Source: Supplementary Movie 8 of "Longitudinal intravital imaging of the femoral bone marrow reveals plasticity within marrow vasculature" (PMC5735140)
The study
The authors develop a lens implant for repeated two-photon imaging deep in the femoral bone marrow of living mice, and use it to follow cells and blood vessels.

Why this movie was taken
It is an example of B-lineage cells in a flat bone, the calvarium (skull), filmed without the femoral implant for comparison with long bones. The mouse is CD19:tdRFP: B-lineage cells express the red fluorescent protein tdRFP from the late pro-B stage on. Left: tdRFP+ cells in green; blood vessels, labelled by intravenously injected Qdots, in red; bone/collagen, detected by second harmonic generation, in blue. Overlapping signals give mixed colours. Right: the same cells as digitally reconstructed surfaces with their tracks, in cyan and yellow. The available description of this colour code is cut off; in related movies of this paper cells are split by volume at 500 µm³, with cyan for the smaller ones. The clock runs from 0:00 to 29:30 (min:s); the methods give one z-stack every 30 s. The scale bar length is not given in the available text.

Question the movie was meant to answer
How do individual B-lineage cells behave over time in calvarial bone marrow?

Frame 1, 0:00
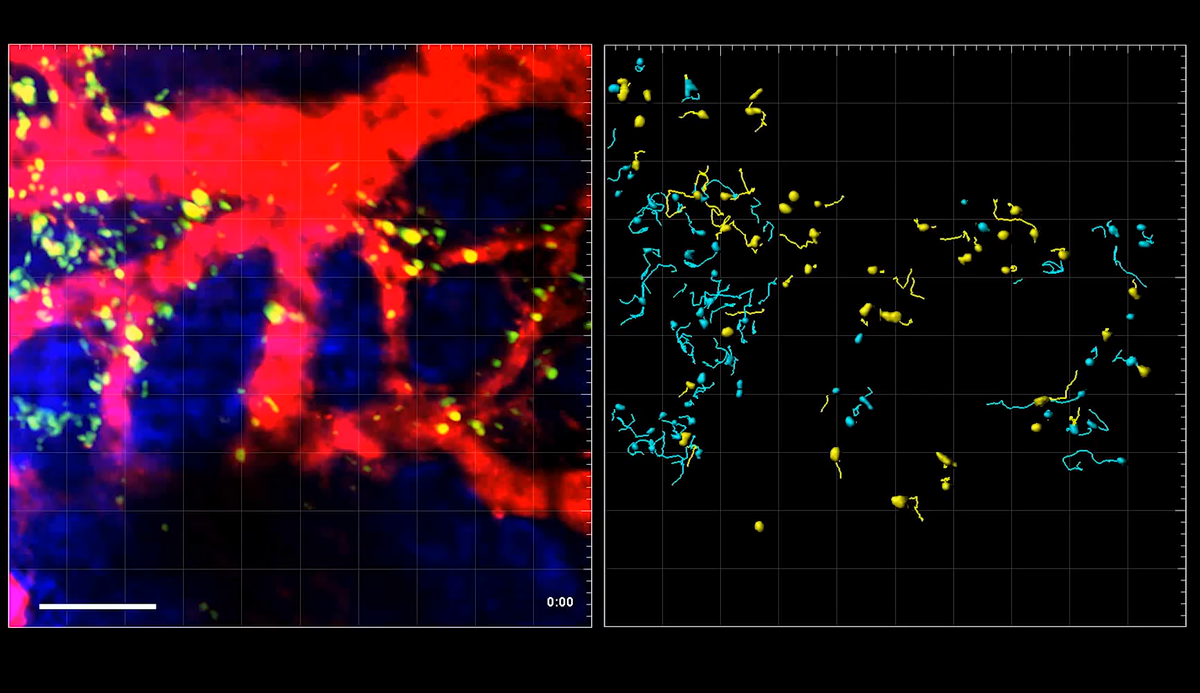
The skull's marrow is a B-cell nursery threaded with blood vessels. In mouse marrow generally, wide, thin-walled sinusoids drain into larger veins. B-cell precursors develop among stromal cells that supply CXCL12 and IL-7, and maturing cells leave through the sinusoid walls. Because tdRFP comes on at the late pro-B stage and should stay on, it probably marks a mixture here: late pro-B and pre-B cells, immature and recirculating B cells, and some plasma cells. The movie asks which of these cells wander, which stay put and which travel in blood.

At the start, Qdots fill a broad trunk joined to narrower branches that loop around collagen-rich bone, so the vessels are perfused. B-lineage cells are unevenly spread. They crowd into pockets beside and below the trunk, while others lie singly along branches, suggesting local niches. Rounded and elongated cells sit side by side, and elongation hints at crawling. Cells overlapping vessels could be inside, against the wall, or merely above or below it. A few thin streaks over the lumen may be cells carried by flow during the scan.

The tracks are already drawn at time zero, so they probably preview the whole recording: many are winding, a few straighter, and some cells have almost none. Motility itself must be judged from later frames.

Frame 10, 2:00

* _WHAT THE EXERCISE ASKS_
What is needed is an exact output of the records above, with every picture left out.

* _ANSWER SECTION_
Source: Supplementary Movie 8 of "Longitudinal intravital imaging of the femoral bone marrow reveals plasticity within marrow vasculature" (PMC5735140)
The study
The authors develop a lens implant for repeated two-photon imaging deep in the femoral bone marrow of living mice, and use it to follow cells and blood vessels.

Why this movie was taken
It is an example of B-lineage cells in a flat bone, the calvarium (skull), filmed without the femoral implant for comparison with long bones. The mouse is CD19:tdRFP: B-lineage cells express the red fluorescent protein tdRFP from the late pro-B stage on. Left: tdRFP+ cells in green; blood vessels, labelled by intravenously injected Qdots, in red; bone/collagen, detected by second harmonic generation, in blue. Overlapping signals give mixed colours. Right: the same cells as digitally reconstructed surfaces with their tracks, in cyan and yellow. The available description of this colour code is cut off; in related movies of this paper cells are split by volume at 500 µm³, with cyan for the smaller ones. The clock runs from 0:00 to 29:30 (min:s); the methods give one z-stack every 30 s. The scale bar length is not given in the available text.

Question the movie was meant to answer
How do individual B-lineage cells behave over time in calvarial bone marrow?

Frame 1, 0:00
The skull's marrow is a B-cell nursery threaded with blood vessels. In mouse marrow generally, wide, thin-walled sinusoids drain into larger veins. B-cell precursors develop among stromal cells that supply CXCL12 and IL-7, and maturing cells leave through the sinusoid walls. Because tdRFP comes on at the late pro-B stage and should stay on, it probably marks a mixture here: late pro-B and pre-B cells, immature and recirculating B cells, and some plasma cells. The movie asks which of these cells wander, which stay put and which travel in blood.

At the start, Qdots fill a broad trunk joined to narrower branches that loop around collagen-rich bone, so the vessels are perfused. B-lineage cells are unevenly spread. They crowd into pockets beside and below the trunk, while others lie singly along branches, suggesting local niches. Rounded and elongated cells sit side by side, and elongation hints at crawling. Cells overlapping vessels could be inside, against the wall, or merely above or below it. A few thin streaks over the lumen may be cells carried by flow during the scan.

The tracks are already drawn at time zero, so they probably preview the whole recording: many are winding, a few straighter, and some cells have almost none. Motility itself must be judged from later frames.

Frame 10, 2:00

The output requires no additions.